Tra colpi di scena, avvenimenti incalzanti e sostenuta da una scrittura tagliente, rapida e avvincente la storia si dipana senza che il lettore in pratica riesca mai a distogliere lo sguardo dalla pagina scritta. Ma quello che colpisce di più sono le figure dei due investigatori, entrambi colpiti nel profondo da avvenimenti che hanno turbato la loro psiche, rendendoli completamente diversi dalle persone cosiddette normali. È vero che esiste una lunga tradizione nell’ambito della letteratura gialla di protagonisti caratterizzati come diversi, emarginati o drop-out. Basti pensare al padre di tutti i detective, Sherlock Holmes, cocainomane impenitente. O ai personaggi più famosi di Agatha Christie, Poirot e Miss Marple, uno straniero e una vecchietta. O, in tempi più recenti, al commissario Daiquin, omosessuale colto e ribelle, nato dalla penna di Dominique Manotti. Sandrone Dazieri, però, con i suoi eroi sembra andare ancora più avanti rispetto ai suoi illustri predecessori e pare affascinato ed interessato soprattutto alle patologie psichiche. Del resto, il suo personaggio più famoso, protagonista di una serie di splendidi noir, il Gorilla, era uno schizofrenico dotato di due personalità distinte che riuscivano a comunicare tra loro solo lasciandosi dei bigliettini. Anche questa volta, quasi a non voler smentire il suo marchio di fabbrica, Dazieri delinea due personaggi di cui uno, Dante, soffre di innumerevoli fobie e paranoie per ciò che ha sofferto da piccolo, l’altra, Colomba, a seguito di un drammatico episodio accadutole da poco – e che viene svelato un po’ alla volta nel corso del romanzo – ha i nervi a pezzi ed è soggetta a frequenti crisi di panico.

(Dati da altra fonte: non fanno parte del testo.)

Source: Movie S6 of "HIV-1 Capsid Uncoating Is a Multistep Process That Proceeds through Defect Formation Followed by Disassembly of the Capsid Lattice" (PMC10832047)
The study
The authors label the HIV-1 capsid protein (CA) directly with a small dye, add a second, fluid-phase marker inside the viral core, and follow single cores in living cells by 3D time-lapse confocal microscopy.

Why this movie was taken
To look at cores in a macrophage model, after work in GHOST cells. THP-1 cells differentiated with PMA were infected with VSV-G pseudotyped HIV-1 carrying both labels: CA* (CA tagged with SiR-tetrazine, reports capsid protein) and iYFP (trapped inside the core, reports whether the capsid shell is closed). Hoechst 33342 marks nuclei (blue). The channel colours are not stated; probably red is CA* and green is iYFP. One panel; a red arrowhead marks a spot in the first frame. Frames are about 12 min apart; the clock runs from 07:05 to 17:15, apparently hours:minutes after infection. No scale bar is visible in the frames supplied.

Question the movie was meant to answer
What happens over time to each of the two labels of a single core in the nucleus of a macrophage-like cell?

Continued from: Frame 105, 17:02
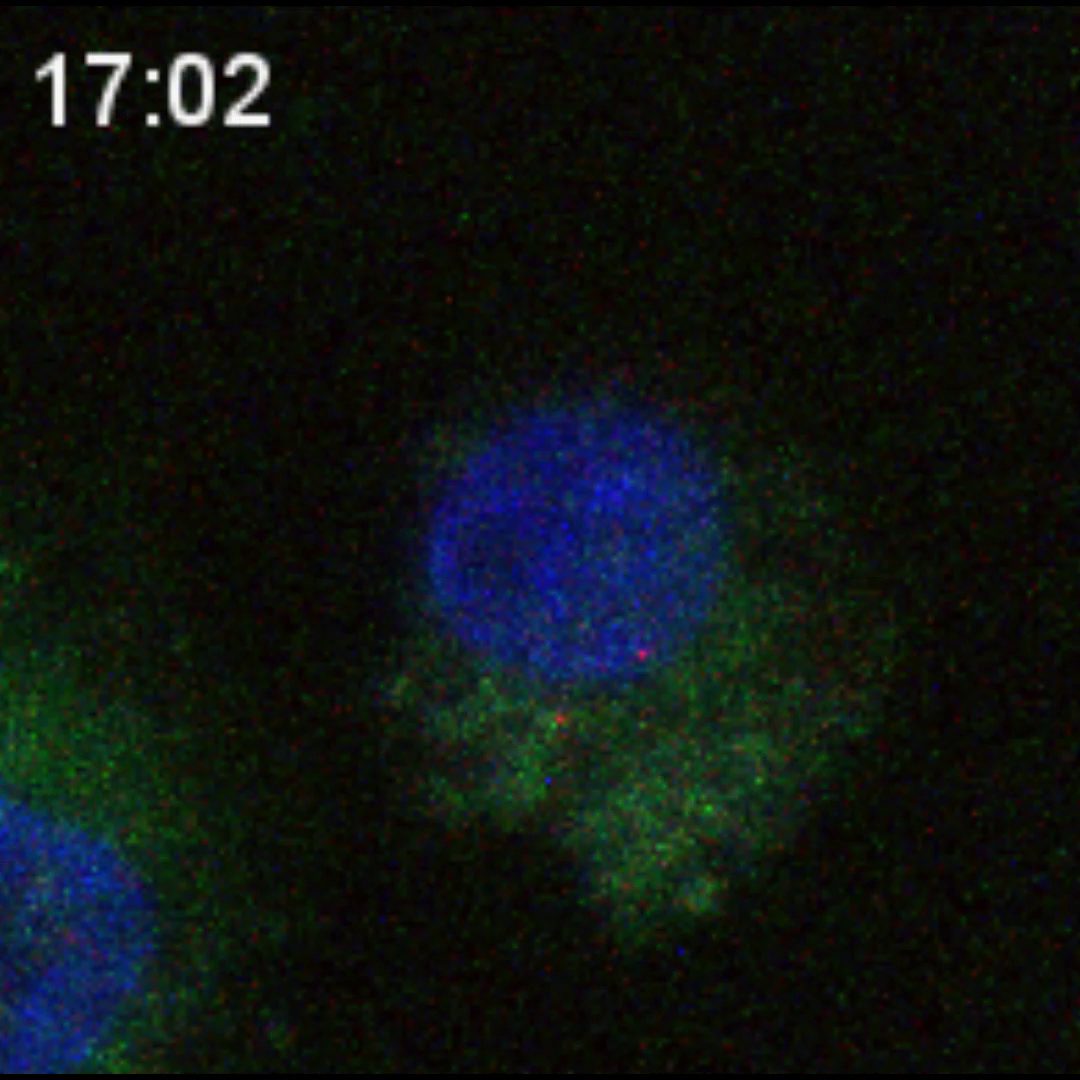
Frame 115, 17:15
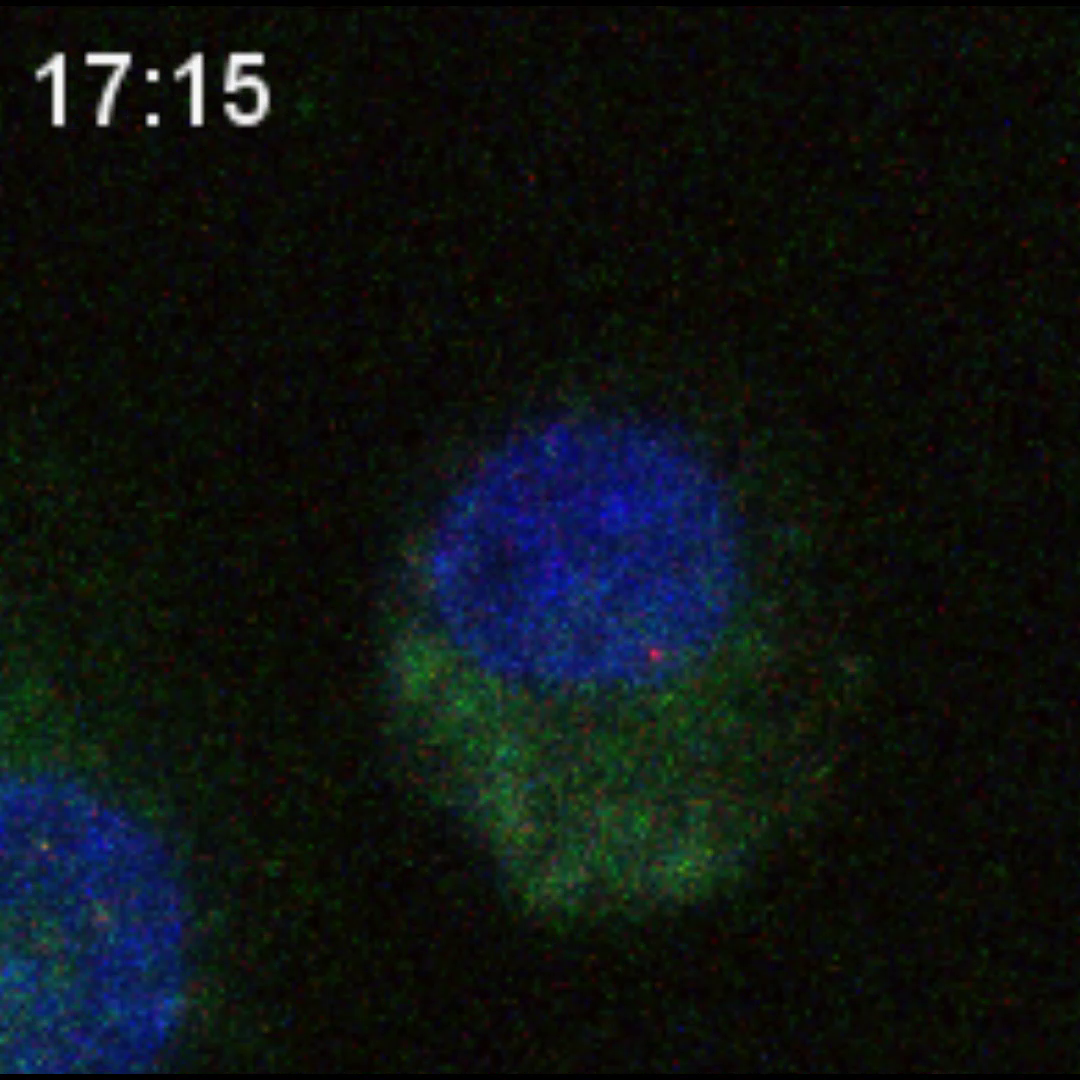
The marked core's CA lattice and iYFP stay lost: neither label forms a compact spot at its place in the chromatin, now 63 minutes after CA* vanished and 75 minutes after iYFP did. After more than 8.5 hours as a closed shell in the nucleus, the core thus seems to have opened, kept its lattice for less than 25 minutes, and come apart. Long stability followed by abrupt failure suggests a late trigger, possibly growing viral DNA straining the shell; the movie does not show that DNA. In purified capsids, opening is likewise the slow step and lattice collapse follows quickly (PMC6039174).

The iYFP-rich rim particle remains bright, still without CA*, and keeps its place relative to the nucleus, which hardly turns. It has therefore kept its contents enclosed. In the neighbouring cell, two spots over the nucleus appear to carry iYFP with weak CA*, possibly closed cores. If so, both labels are still detectable, and uncoating is decided core by core.

The cytoplasm's two lobes merge into one, and the iYFP-rich particle seen there at 17:02 is gone, consistent with movement or a focus change.

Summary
The HIV-1 capsid is a CA lattice enclosing the viral genome and enzymes; it holds iYFP only while it has no large gap. In this macrophage-like cell, one core apparently stayed closed inside the nucleus from 07:05 to 15:47. Its iYFP and CA* fluctuated, but iYFP never disappeared and recovered from each dip. The core usually moved with the rotating nucleus, so it was probably tethered, perhaps to chromatin or a CPSF6-rich speckle.

At 16:00 iYFP had fallen to background while CA* stayed near its usual strength: the shell had ruptured with its lattice largely in place. From 16:12 to 17:15 neither label formed a spot there, so the lattice probably came apart between 16:00 and 16:12. CA* had declined only slightly over the preceding hours, so its sudden loss is unlikely to be bleaching. An iYFP-rich rim particle was still bright at 17:15, so general iYFP bleaching is unlikely too. In other work, reverse transcription leads to breakage of the capsid (PMC8466977); that cause was not visible here.

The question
Answered for this one core. It keeps both labels for 8 h 42 min, loses iYFP between 15:47 and 16:00, and loses CA* between 16:00 and 16:12. That is integrity loss followed by uncoating, both apparently in the nucleus, less than 25 minutes apart. The authors' GHOST-cell movies show the same order. In HeLa nuclei, other work puts half-loss of CA about 8 minutes after rupture (PMC13223229).

The intermediate, CA* without iYFP, rests on a single time point. The projection also cannot fully exclude that the core left focus at 16:12, though it stayed missing for 63 minutes. Faster sampling, intensity traces through the z-stack and more cores are needed to measure the delay and show what is typical.

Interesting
1. The nucleus repeatedly rotates, and often the core and a rim particle turn with it while the cytoplasm lags. Cytoskeletal forces may turn the nucleus while the core stays tethered. I am fairly confident of rotation, less so of the tether. Track chromatin landmarks in 3D, perturb actin, microtubules or dynein, and disrupt CPSF6 binding.

2. An iYFP-rich rim particle with no visible CA* seems to persist for hours, although its identity across every frame is uncertain. It cannot be an opened lattice, which would have lost iYFP. It may be a closed core with too little CA* to see, stalled at the envelope, or unfused virus in an endosome that moves with the nucleus; confidence is low. Label nuclear pores, lamin and endosomes, and follow particles from entry.

3. At 17:15 two spots over the neighbouring nucleus appear to carry iYFP and weak CA* after the marked core has lost its own. Uncoating may be timed core by core, perhaps by reverse transcription; confidence is low. Track many cores with and without nevirapine, and label viral DNA.

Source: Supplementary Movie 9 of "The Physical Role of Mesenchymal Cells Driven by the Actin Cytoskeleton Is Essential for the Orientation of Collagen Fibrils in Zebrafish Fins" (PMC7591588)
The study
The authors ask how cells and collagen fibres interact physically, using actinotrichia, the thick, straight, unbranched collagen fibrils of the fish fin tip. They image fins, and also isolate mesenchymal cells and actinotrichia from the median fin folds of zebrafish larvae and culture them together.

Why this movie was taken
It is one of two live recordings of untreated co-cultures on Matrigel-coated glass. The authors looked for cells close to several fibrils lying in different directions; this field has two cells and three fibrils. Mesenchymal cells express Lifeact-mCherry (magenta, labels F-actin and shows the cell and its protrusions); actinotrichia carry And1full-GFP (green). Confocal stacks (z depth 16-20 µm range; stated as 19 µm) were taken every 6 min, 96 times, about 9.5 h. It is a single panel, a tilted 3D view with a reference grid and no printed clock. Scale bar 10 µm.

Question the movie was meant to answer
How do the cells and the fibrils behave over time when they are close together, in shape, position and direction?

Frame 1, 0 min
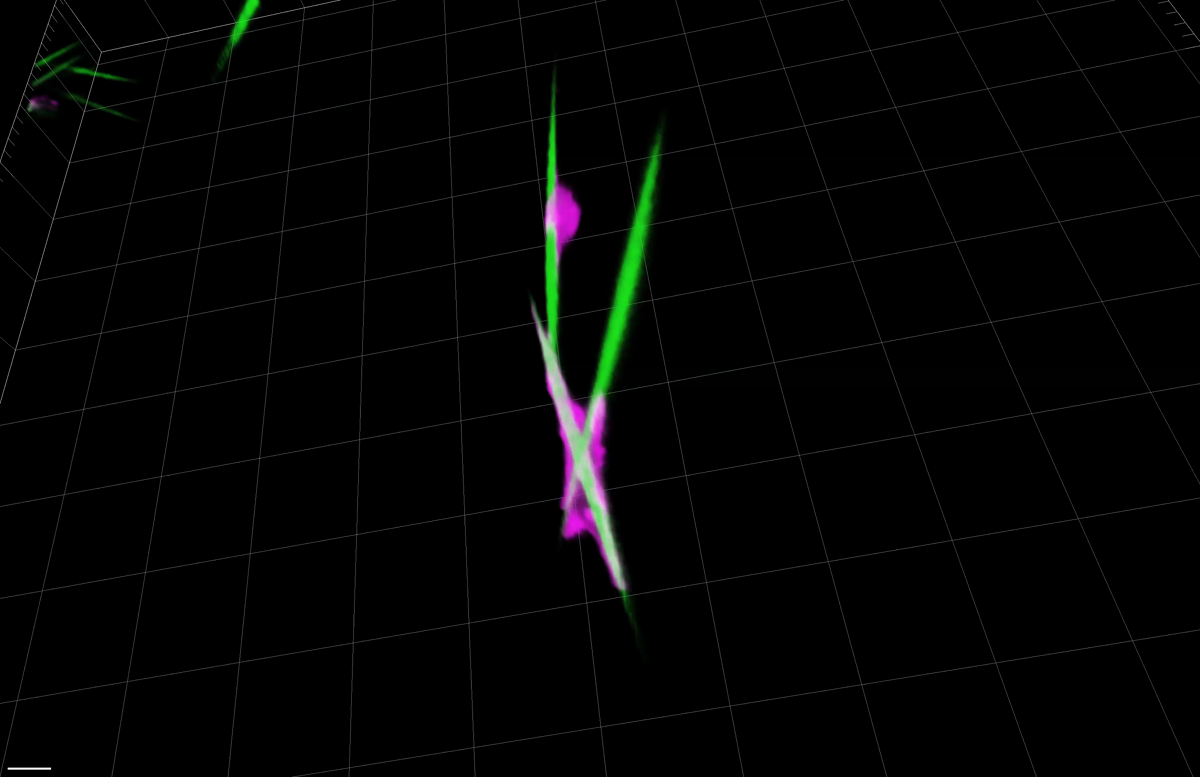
Fin-fold mesenchymal cells are meeting the collagen rods they normally live among. In the larval fin, actinotrichia lie in ordered, near-parallel arrays beneath the epidermis, and mesenchymal cells migrate between and along them. These rods are hyperfibrils built from collagens and Actinodin proteins such as And1, and are much stiffer than ordinary collagen networks. Here both are removed from the fin, so tissue tension and epidermal guidance are gone. What remains is the cell's own machinery: actin-driven protrusion, adhesion, probably through integrin-type receptors, and actomyosin pulling. The recording can show whether fibrils direct cell shape and movement, and whether cells in turn move fibrils that are free to shift.

Both cells already appear engaged. One sits as a compact, domed body on the side of a single fibril, with thin F-actin-rich tapers running along it, so its polarity follows one axis. The other is stretched over the crossing of two fibrils, and Lifeact follows their separate directions, giving the cell a branched shape; it ensheathes or closely lines much of the shorter rod. The first cell's fibril ends near this junction, so the two cells may be mechanically linked through collagen. Overlap in a tilted projection cannot prove adhesion, and one frame cannot show force. The fibrils look straight and splayed, not aligned.

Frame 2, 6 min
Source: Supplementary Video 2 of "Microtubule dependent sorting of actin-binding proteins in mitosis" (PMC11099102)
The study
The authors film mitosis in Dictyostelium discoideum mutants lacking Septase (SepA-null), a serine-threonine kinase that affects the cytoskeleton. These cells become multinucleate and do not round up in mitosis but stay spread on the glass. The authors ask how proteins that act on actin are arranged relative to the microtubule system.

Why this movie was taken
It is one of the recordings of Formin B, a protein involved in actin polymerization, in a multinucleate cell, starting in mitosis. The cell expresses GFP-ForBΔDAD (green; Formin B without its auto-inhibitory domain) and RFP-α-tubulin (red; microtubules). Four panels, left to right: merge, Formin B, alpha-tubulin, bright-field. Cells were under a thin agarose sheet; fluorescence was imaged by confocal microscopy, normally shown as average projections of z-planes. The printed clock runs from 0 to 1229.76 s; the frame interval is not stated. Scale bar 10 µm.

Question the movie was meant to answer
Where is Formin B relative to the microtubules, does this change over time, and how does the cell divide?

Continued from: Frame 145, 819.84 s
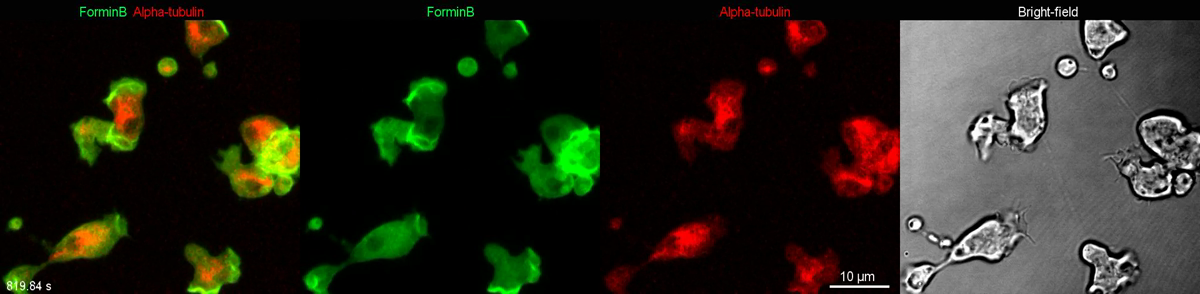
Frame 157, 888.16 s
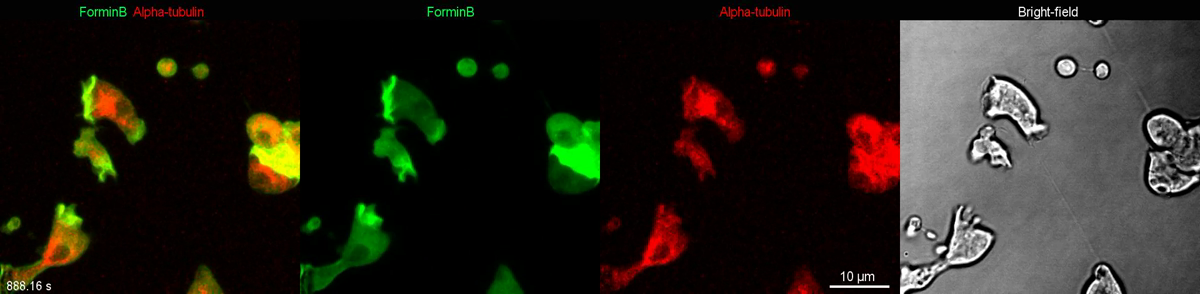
The daughters are now crawling and re-polarizing rather than dividing, and new Formin B fronts arise at sites that were previously quiet. The left daughter loses its old front by 854 s while a small Formin B-rich point appears on its flank. By 888 s that point has become a finger-like ruffle, the old end has retracted and the cell has turned. Its tail thickens and fills with tubulin, so my earlier view that it may be shedding cytoplasm now looks less likely.

The central cell concentrates Formin B along one flank, with a dense tubulin focus, probably its centrosome, between this front and the nucleus. The shed bud of the upper left piece, which had been touching it, moves off and forms its own Formin B front facing away. It is only weakly tubulin-positive, so this cut-off tail has kept the ability to polarize and crawl without an obvious aster.

In contrast, the right daughter withdraws its spiky lobe and rounds against the cluster. Very bright Formin B in the neighbour there may partly reflect cell thickness. The two fragments draw closer along their thread, probably through residual tension. Both upper bodies and both the central cell and bottom lobe still share their long bright-field threads.

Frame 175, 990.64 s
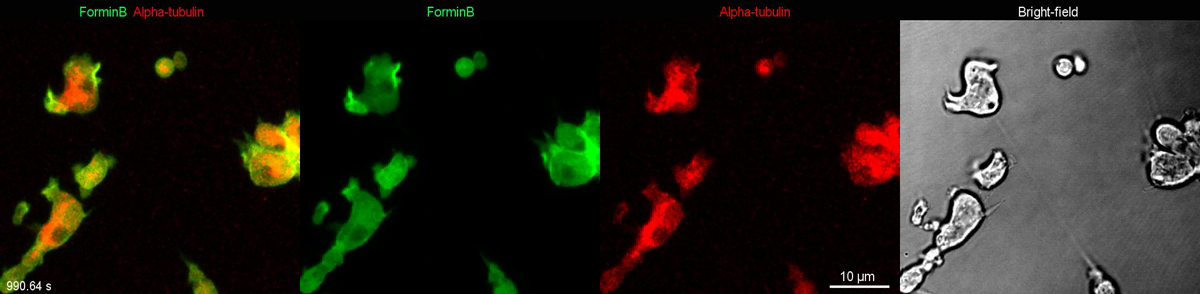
The daughters keep re-polarizing, and several strong Formin B fronts last only about one to two minutes. The central cell broadens its flank front by 922 s, with tubulin curving around the probable nucleus behind it. By 956 s that front breaks into separate protrusions, and by 990 s Formin B marks an arm on the old side and a new ruffle opposite, while tubulin stays dense centrally. Competition between actin-rich sites probably drives this switching.

The left daughter advances, then its ruffles fade to mostly diffuse Formin B. Its tail becomes beaded, still containing tubulin, perhaps through cortical tension, so shedding of cytoplasm remains possible. The smaller piece also loses its front; its scattered tubulin shows no clear aster.

The cluster's intense Formin B patch shrinks to about half its area by 956 s and remains only toward the side away from the open field, and fine spikes follow on the right daughter. The patch is broad rather than rim-like and was also bright for tubulin, so overlapping or thicker cell edges could explain much of it, as could a transient ruffle. The two fragments meet by 922 s but remain distinct, without visible fusion.

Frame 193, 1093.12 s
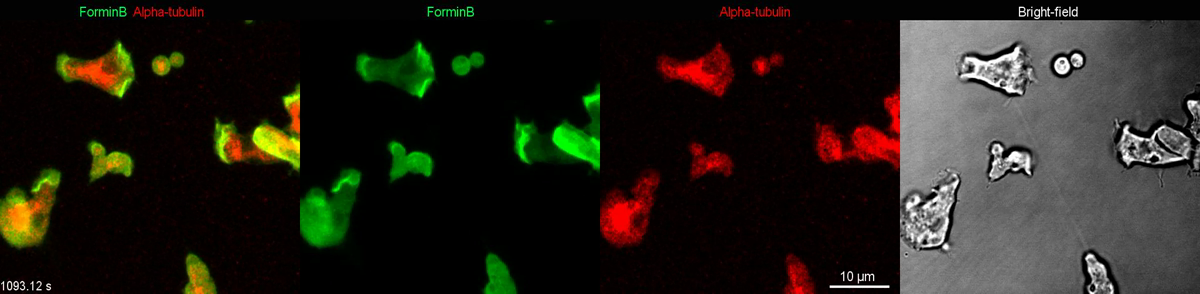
The daughters are now migrating with more persistent fronts. The central cell holds Formin B-rich ruffles at two opposite ends throughout and broadens the right-hand one. It stretches between them, but its tubulin remains one mass, so this looks like competing traction rather than another division. A fine bright-field thread still trails from it toward the bottom lobe.

The left daughter draws in its beaded tail by 1025 s and then spreads, making shedding of cytoplasm unlikely. By 1093 s it extends a lobe with a Formin B arc near its outer end. Tubulin fills the lobe up to this arc, while its densest focus, probably the centrosome, stays beside the nucleus. The tiny nearby piece is no longer distinct by 1059 s, so fusion or overlap is possible.

One cluster cell crawls outward behind a Formin B-rich cup, leaving its body dim. Its compact neighbour brightens almost throughout, perhaps partly from thickness or overlap. The two round fragments keep diffuse Formin B without fronts.

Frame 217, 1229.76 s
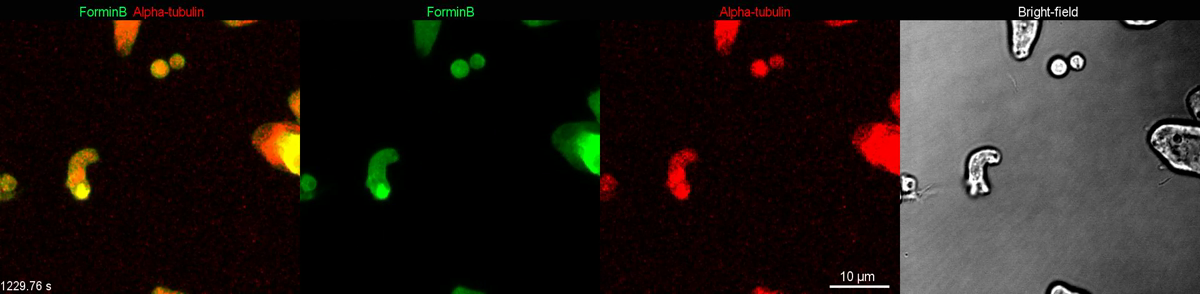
The daughters resolve their competing fronts and disperse as separate crawling cells. The central cell keeps Formin B at two ends until 1161 s, but the upper front then leads. By 1195 s the opposite end is a smooth rear with diffuse Formin B, so an established front can become a tail within about 34 s. Its thread toward the bottom lobe is no longer visible by 1161 s. The left daughter's leading lobe likewise becomes a tail with retraction fibres as the cell leaves. A small round body reappears beside that tail, favouring my overlap alternative over fusion if it is the tiny piece lost earlier.

The smaller piece has no clear aster, yet it bends and concentrates Formin B at one end from 1161 s. By 1230 s this is a compact spot also bright for tubulin, so folding or thickness probably contributes. The outward-crawling cluster cell loses its Formin B front and retracts. The two round fragments stay inert. Thus Formin B, aster-linked in mitosis, ends up marking transient cortical activity.

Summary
The multinucleate cell begins in mitosis, with six asters occupying Formin B-rich lobes around a Formin B-poor centre. Asters probably condition the nearby cortex to protrude, leaving the cortex between them to furrow. Formin B spreads from broad patches over the centrosomes (0 s) into ruffles within the same lobes (34–102 s). Clefts deepen from the margin, while gaps open inside the thin central cytoplasm and merge (34–205 s), so the centre is cut away and the pieces lie in a ring by 273 s.

Two pieces at first keep two asters each. The lower splits in stages into three bodies (about 410–615 s), and the upper left sheds its tail (about 615 s) and then divides (683–786 s), as their ends crawl apart behind Formin B-rich fronts. Traction probably does much of this late severing, perhaps with myosin II, which is not labelled. Fine bright-field tethers outlast the visible necks, one until at least 1127 s. The daughters then repolarize repeatedly and disperse by 1230 s.

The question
The movie answers the localization question partly and the division question fairly clearly. Formin B surrounds the asters at 0 s, at about twice the signal of the central cytoplasm, shifts to ruffles in aster-occupied lobes by 102 s, and later marks changing fronts, often with tubulin behind (512 and 751 s). It is sparse in clefts and bridges, though former furrow borders can regain it. Formin B therefore does not simply coat microtubules. The cell divides by marginal clefts plus internal gaps (34–273 s), then by stretching and severing bridges (444–786 s). Averaged projections, thickness and the ΔDAD construct leave its exact cortical position and native regulation uncertain. In the study's Supplementary Video 3, Formin B areas accompany four asters as they change position, which supports a link to the asters, but nothing here shows that microtubules recruit it directly.

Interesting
First, gaps open inside the cell from 34 s, some beside an intact outer rim; one grows from about 1.5 to 30 µm² by 171 s. Furrowing may start within thin cytoplasm, as in the expanding central ring furrow described in another multinucleate Dictyostelium cell (PMC9016623). I am moderately sure of the gaps, less so that they are true holes. A membrane dye, z-stacks and labelled myosin II and cortexillin would test this.

Second, pieces with two asters divide minutes after the first cuts, between opposed fronts, and the lower one gives three bodies. Traction may rescue incomplete cytokinesis but cut without regard to nuclei. The splitting is clear; its cause and the nuclear content are not. Labelled nuclei would establish ploidy, and reducing adhesion or inhibiting Arp2/3 or myosin II would separate the forces.

Third, pieces without a clear aster still concentrate Formin B at edges (376–444 s). One is the upper left piece's shed tail, which crawls and forms its own front (854–922 s). Formin B polarity may not need a local centrosome. I am moderately sure, because fine microtubules or thickness could mislead. Centrosome and actin markers, a volume marker, and nocodazole treatment or laser-cut fragments would test it.

Il tutto, poi, ambientato in una città, Roma, descritta in maniera inconsueta dallo sguardo dell’autore – cremonese di nascita e uso ad ambientare i suoi scritti prevalentemente a Milano – soprattutto per quel che concerne le periferie e le bande giovanili che le abitano. Mentre accanto alla figura del «Padre», e quasi sovrapponendosi ad essa, aleggiano, minacciosi, come nella migliore tradizione del noir, i postumi di alcuni dei più oscuri misteri della storia recente del nostro paese.